Write the data below out exactly as it stands. Do not include the pictures.

> _Entries supplied_:
□ □ □ □

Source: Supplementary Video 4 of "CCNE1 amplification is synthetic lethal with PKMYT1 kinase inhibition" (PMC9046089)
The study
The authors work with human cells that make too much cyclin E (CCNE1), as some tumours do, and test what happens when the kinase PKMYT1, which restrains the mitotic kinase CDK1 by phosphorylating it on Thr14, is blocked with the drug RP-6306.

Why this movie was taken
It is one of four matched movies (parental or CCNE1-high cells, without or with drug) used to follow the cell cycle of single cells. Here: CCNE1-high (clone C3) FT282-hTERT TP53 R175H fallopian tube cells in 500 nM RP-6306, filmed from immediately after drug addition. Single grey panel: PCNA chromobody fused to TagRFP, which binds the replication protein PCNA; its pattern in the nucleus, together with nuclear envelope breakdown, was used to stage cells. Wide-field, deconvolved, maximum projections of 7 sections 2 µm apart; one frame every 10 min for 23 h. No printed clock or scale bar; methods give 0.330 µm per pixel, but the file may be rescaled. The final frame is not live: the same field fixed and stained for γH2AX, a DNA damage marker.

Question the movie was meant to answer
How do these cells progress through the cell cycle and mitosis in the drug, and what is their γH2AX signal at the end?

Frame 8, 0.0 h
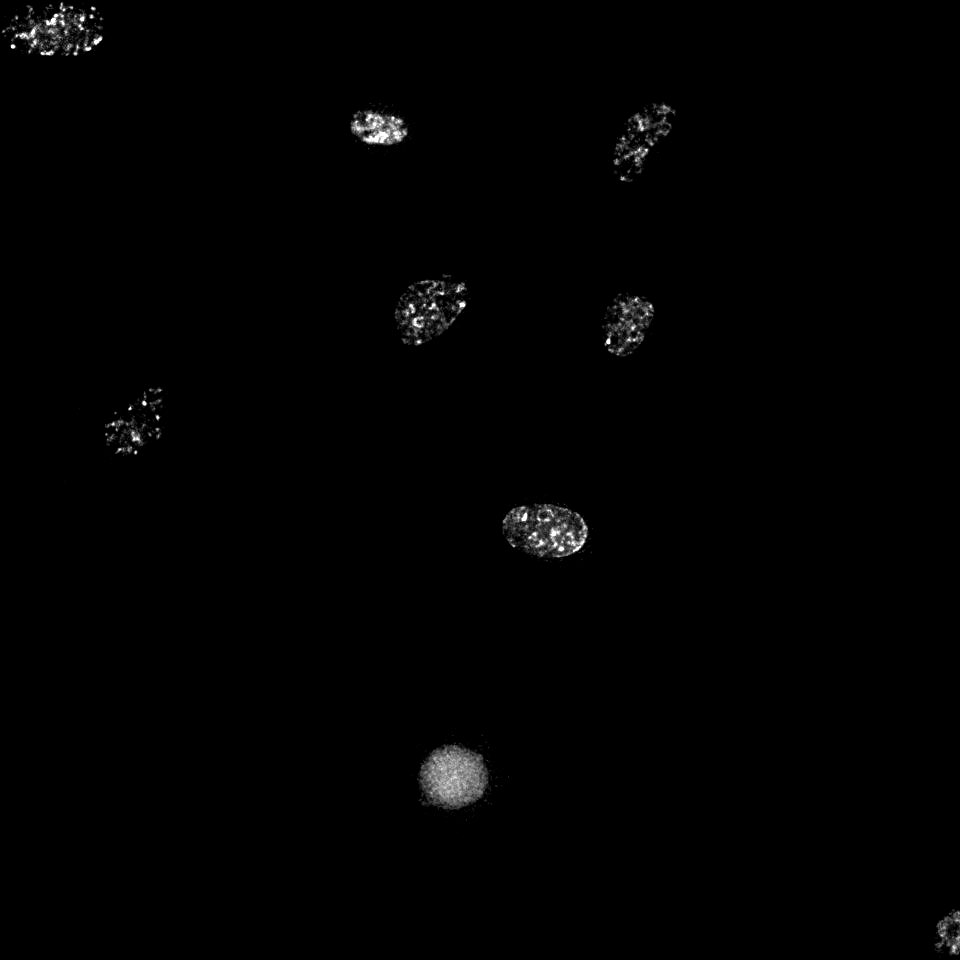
Each cell carries a chromobody that binds PCNA, the sliding clamp that holds DNA polymerases on replicating DNA, so its pattern reports where and when the genome is being copied. Cyclin E with CDK2 drives cells into S phase, and an excess is known to cause unscheduled origin firing and replication stress. Such cells depend on keeping CDK1 off until copying is finished. WEE1 does this through Tyr15 and PKMYT1 through Thr14. RP-6306 has been blocking PKMYT1 for a little over an hour here, because seven 10-min frames precede this one, and the movie tests whether these CCNE1-high, p53-mutant cells still complete S phase before mitosis.

At this point most nuclei look to be replicating, with PCNA gathered in foci. Several hold many scattered foci, while the nucleus near the centre has coarser patches and arcs, and the one below it has a bright rim and a ring probably around a nucleolus, which suggests mid to late S phase. Deconvolution can exaggerate graininess, so the exact stage needs later frames. The round cell below them has even signal with no foci or nuclear boundary, as expected of a mitotic cell. Its nucleus was smooth with dark nucleolar gaps, as in G2, until its envelope broke down about 20 minutes ago. It therefore entered mitosis in the drug but with S phase apparently finished, and serves as the reference for a mitosis in the normal order.

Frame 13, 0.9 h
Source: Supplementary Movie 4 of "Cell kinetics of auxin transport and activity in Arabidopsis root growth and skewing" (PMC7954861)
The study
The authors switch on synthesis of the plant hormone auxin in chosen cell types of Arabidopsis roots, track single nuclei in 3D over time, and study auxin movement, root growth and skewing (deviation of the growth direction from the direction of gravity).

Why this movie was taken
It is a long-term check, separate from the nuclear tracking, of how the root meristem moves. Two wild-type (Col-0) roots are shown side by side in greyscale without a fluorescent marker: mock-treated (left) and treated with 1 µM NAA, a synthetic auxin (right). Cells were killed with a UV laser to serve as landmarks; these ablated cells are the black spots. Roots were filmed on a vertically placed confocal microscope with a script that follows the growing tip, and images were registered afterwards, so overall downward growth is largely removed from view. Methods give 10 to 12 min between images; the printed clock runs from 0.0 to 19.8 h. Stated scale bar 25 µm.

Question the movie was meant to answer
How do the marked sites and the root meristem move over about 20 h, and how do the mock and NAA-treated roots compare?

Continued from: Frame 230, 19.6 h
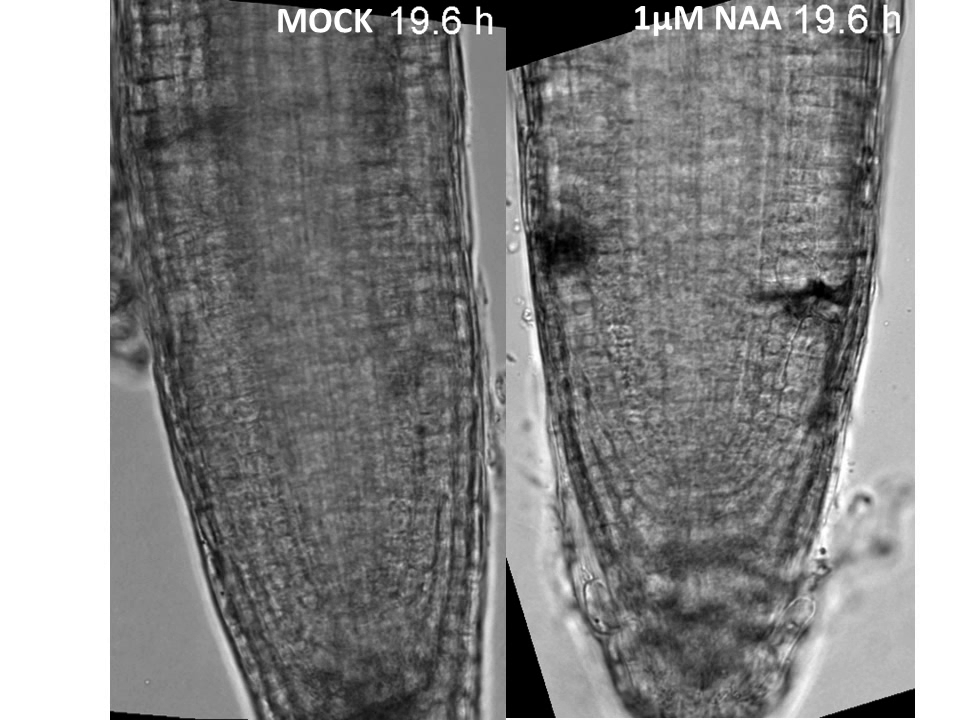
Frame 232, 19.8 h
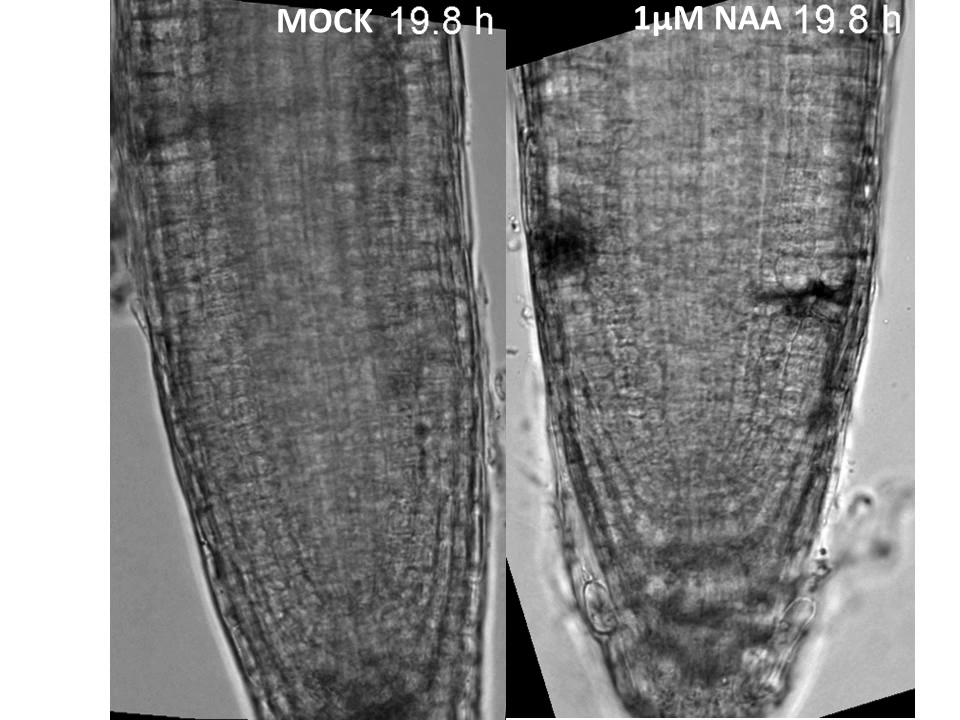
The mock root is still advancing quickly while its meristem barely changes over this short interval. The clump of shed, probably cap-derived cells falls back along the flank by roughly a sixth of a root width, while the faint dead sites hold their places. That supports the earlier estimate of somewhat under a root width per hour, if the clump sits still in the medium, with most elongation occurring above this field. Further rotation cannot be judged, because the living files also change focus.

In the NAA root, both dead sites stay fixed and small loose particles slip back only slightly, so the tip still creeps. The blurred shed cells keep pace with it, perhaps because they remain attached, so they are a poor ruler for its advance.

Over 20 h, the mock tip probably turned past half a turn as it grew; the NAA tip showed little expansion or twist. Auxin may suppress twist by restraining elongation, but one root each cannot establish that.

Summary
A root tip advances because meristem cells divide and expand slowly while cells farther shootward elongate faster. Laser-killed cells stay embedded in this tissue and report its growth and turning.

In the mock root, the landmarks on opposite flanks converge on the midline by about 6.6 h, pass each other by 9.2 h and reach the opposite flanks by 14.4 h. The tip has therefore probably made about half a turn about its long axis, and it seems to continue turning to 19 h. The gap between the paired sites roughly doubles by 14.4 h, a fairly steady 5% or so per hour. Shed cap cells suggest an advance of about a root width per hour late on.

In the NAA root, the two main dead sites keep their flanks and their difference in height. Tissue between them and the columella lengthens by only about a fifth over 20 h, and more than a third of that comes in the first 2.6 h. Expansion then falls from more than 2% to about 1% per hour by 4 h and lower later, and particles beside the root suggest its advance slows about fivefold by 9 h. Its cell files also spread sideways by about a tenth, perhaps by radial growth, although a focus shift could contribute. The stacked columella persists, and outer cap cells loosen from about 1.2 h onward, so growth is restrained while cap turnover continues.

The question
The movie answers this partly. Qualitatively, the roots differ clearly: mock landmarks recede shootward, spread apart and trade flanks (0.0, 2.6, 9.2 and 14.4 h), which fits an expanding, rotating meristem. NAA landmarks stay near their flanks (0.0 through 19.8 h), with early slow expansion that wanes and no obvious twist.

Rotation is inferred from a single optical plane. The blurring and later sharpening of sites support it, but its exact angle and handedness cannot be read. Late mock landmarks are faint at 19.8 h, so movement after about 15 h is less certain. Registration removes true growth rate and direction, so skewing itself is not measured. With one root each, an NAA effect is suggested, not established. In the study's companion movie of a second pair, the mock tip swings to either side while the NAA tip changes direction little, which agrees.

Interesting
1. The mock landmarks at different heights turn nearly together, the upper one perhaps slightly ahead, so the meristem may rotate almost as a rigid body, with torsion arising in the elongation zone above. NAA might then suppress rotation by limiting elongation there. I am fairly confident of the rotation, but the source is a guess. Filming marks in 3D along both zones, with an auxin-independent growth inhibitor as a comparison, would test it.

2. In the NAA root, cap cells round up and detach although the tip barely advances, so cap loosening may not need rapid growth or soil-like shear. I am moderately sure. Counting shed layers in many roots, with cap-maturation markers and mutants, would test whether auxin changes the rate.

3. One broad dead site in the NAA root collapses into a thin, branched remnant by 9.2 h, and the mock single site is also thin at 14.4 h. Turgid neighbours probably squeeze into the space. Collapse is fairly clear for NAA but confounded by rotation in mock. Membrane and division markers would show whether neighbours only expand or also make the restorative divisions seen on the inner side of ablated Arabidopsis root cells (PMC6506278).

□ □ □ □

> _Answer to the problem_:
Source: Supplementary Video 4 of "CCNE1 amplification is synthetic lethal with PKMYT1 kinase inhibition" (PMC9046089)
The study
The authors work with human cells that make too much cyclin E (CCNE1), as some tumours do, and test what happens when the kinase PKMYT1, which restrains the mitotic kinase CDK1 by phosphorylating it on Thr14, is blocked with the drug RP-6306.

Why this movie was taken
It is one of four matched movies (parental or CCNE1-high cells, without or with drug) used to follow the cell cycle of single cells. Here: CCNE1-high (clone C3) FT282-hTERT TP53 R175H fallopian tube cells in 500 nM RP-6306, filmed from immediately after drug addition. Single grey panel: PCNA chromobody fused to TagRFP, which binds the replication protein PCNA; its pattern in the nucleus, together with nuclear envelope breakdown, was used to stage cells. Wide-field, deconvolved, maximum projections of 7 sections 2 µm apart; one frame every 10 min for 23 h. No printed clock or scale bar; methods give 0.330 µm per pixel, but the file may be rescaled. The final frame is not live: the same field fixed and stained for γH2AX, a DNA damage marker.

Question the movie was meant to answer
How do these cells progress through the cell cycle and mitosis in the drug, and what is their γH2AX signal at the end?

Frame 8, 0.0 h
Each cell carries a chromobody that binds PCNA, the sliding clamp that holds DNA polymerases on replicating DNA, so its pattern reports where and when the genome is being copied. Cyclin E with CDK2 drives cells into S phase, and an excess is known to cause unscheduled origin firing and replication stress. Such cells depend on keeping CDK1 off until copying is finished. WEE1 does this through Tyr15 and PKMYT1 through Thr14. RP-6306 has been blocking PKMYT1 for a little over an hour here, because seven 10-min frames precede this one, and the movie tests whether these CCNE1-high, p53-mutant cells still complete S phase before mitosis.

At this point most nuclei look to be replicating, with PCNA gathered in foci. Several hold many scattered foci, while the nucleus near the centre has coarser patches and arcs, and the one below it has a bright rim and a ring probably around a nucleolus, which suggests mid to late S phase. Deconvolution can exaggerate graininess, so the exact stage needs later frames. The round cell below them has even signal with no foci or nuclear boundary, as expected of a mitotic cell. Its nucleus was smooth with dark nucleolar gaps, as in G2, until its envelope broke down about 20 minutes ago. It therefore entered mitosis in the drug but with S phase apparently finished, and serves as the reference for a mitosis in the normal order.

Frame 13, 0.9 h
Source: Supplementary Movie 4 of "Cell kinetics of auxin transport and activity in Arabidopsis root growth and skewing" (PMC7954861)
The study
The authors switch on synthesis of the plant hormone auxin in chosen cell types of Arabidopsis roots, track single nuclei in 3D over time, and study auxin movement, root growth and skewing (deviation of the growth direction from the direction of gravity).

Why this movie was taken
It is a long-term check, separate from the nuclear tracking, of how the root meristem moves. Two wild-type (Col-0) roots are shown side by side in greyscale without a fluorescent marker: mock-treated (left) and treated with 1 µM NAA, a synthetic auxin (right). Cells were killed with a UV laser to serve as landmarks; these ablated cells are the black spots. Roots were filmed on a vertically placed confocal microscope with a script that follows the growing tip, and images were registered afterwards, so overall downward growth is largely removed from view. Methods give 10 to 12 min between images; the printed clock runs from 0.0 to 19.8 h. Stated scale bar 25 µm.

Question the movie was meant to answer
How do the marked sites and the root meristem move over about 20 h, and how do the mock and NAA-treated roots compare?

Continued from: Frame 230, 19.6 h
Frame 232, 19.8 h
The mock root is still advancing quickly while its meristem barely changes over this short interval. The clump of shed, probably cap-derived cells falls back along the flank by roughly a sixth of a root width, while the faint dead sites hold their places. That supports the earlier estimate of somewhat under a root width per hour, if the clump sits still in the medium, with most elongation occurring above this field. Further rotation cannot be judged, because the living files also change focus.

In the NAA root, both dead sites stay fixed and small loose particles slip back only slightly, so the tip still creeps. The blurred shed cells keep pace with it, perhaps because they remain attached, so they are a poor ruler for its advance.

Over 20 h, the mock tip probably turned past half a turn as it grew; the NAA tip showed little expansion or twist. Auxin may suppress twist by restraining elongation, but one root each cannot establish that.

Summary
A root tip advances because meristem cells divide and expand slowly while cells farther shootward elongate faster. Laser-killed cells stay embedded in this tissue and report its growth and turning.

In the mock root, the landmarks on opposite flanks converge on the midline by about 6.6 h, pass each other by 9.2 h and reach the opposite flanks by 14.4 h. The tip has therefore probably made about half a turn about its long axis, and it seems to continue turning to 19 h. The gap between the paired sites roughly doubles by 14.4 h, a fairly steady 5% or so per hour. Shed cap cells suggest an advance of about a root width per hour late on.

In the NAA root, the two main dead sites keep their flanks and their difference in height. Tissue between them and the columella lengthens by only about a fifth over 20 h, and more than a third of that comes in the first 2.6 h. Expansion then falls from more than 2% to about 1% per hour by 4 h and lower later, and particles beside the root suggest its advance slows about fivefold by 9 h. Its cell files also spread sideways by about a tenth, perhaps by radial growth, although a focus shift could contribute. The stacked columella persists, and outer cap cells loosen from about 1.2 h onward, so growth is restrained while cap turnover continues.

The question
The movie answers this partly. Qualitatively, the roots differ clearly: mock landmarks recede shootward, spread apart and trade flanks (0.0, 2.6, 9.2 and 14.4 h), which fits an expanding, rotating meristem. NAA landmarks stay near their flanks (0.0 through 19.8 h), with early slow expansion that wanes and no obvious twist.

Rotation is inferred from a single optical plane. The blurring and later sharpening of sites support it, but its exact angle and handedness cannot be read. Late mock landmarks are faint at 19.8 h, so movement after about 15 h is less certain. Registration removes true growth rate and direction, so skewing itself is not measured. With one root each, an NAA effect is suggested, not established. In the study's companion movie of a second pair, the mock tip swings to either side while the NAA tip changes direction little, which agrees.

Interesting
1. The mock landmarks at different heights turn nearly together, the upper one perhaps slightly ahead, so the meristem may rotate almost as a rigid body, with torsion arising in the elongation zone above. NAA might then suppress rotation by limiting elongation there. I am fairly confident of the rotation, but the source is a guess. Filming marks in 3D along both zones, with an auxin-independent growth inhibitor as a comparison, would test it.

2. In the NAA root, cap cells round up and detach although the tip barely advances, so cap loosening may not need rapid growth or soil-like shear. I am moderately sure. Counting shed layers in many roots, with cap-maturation markers and mutants, would test whether auxin changes the rate.

3. One broad dead site in the NAA root collapses into a thin, branched remnant by 9.2 h, and the mock single site is also thin at 14.4 h. Turgid neighbours probably squeeze into the space. Collapse is fairly clear for NAA but confounded by rotation in mock. Membrane and division markers would show whether neighbours only expand or also make the restorative divisions seen on the inner side of ablated Arabidopsis root cells (PMC6506278).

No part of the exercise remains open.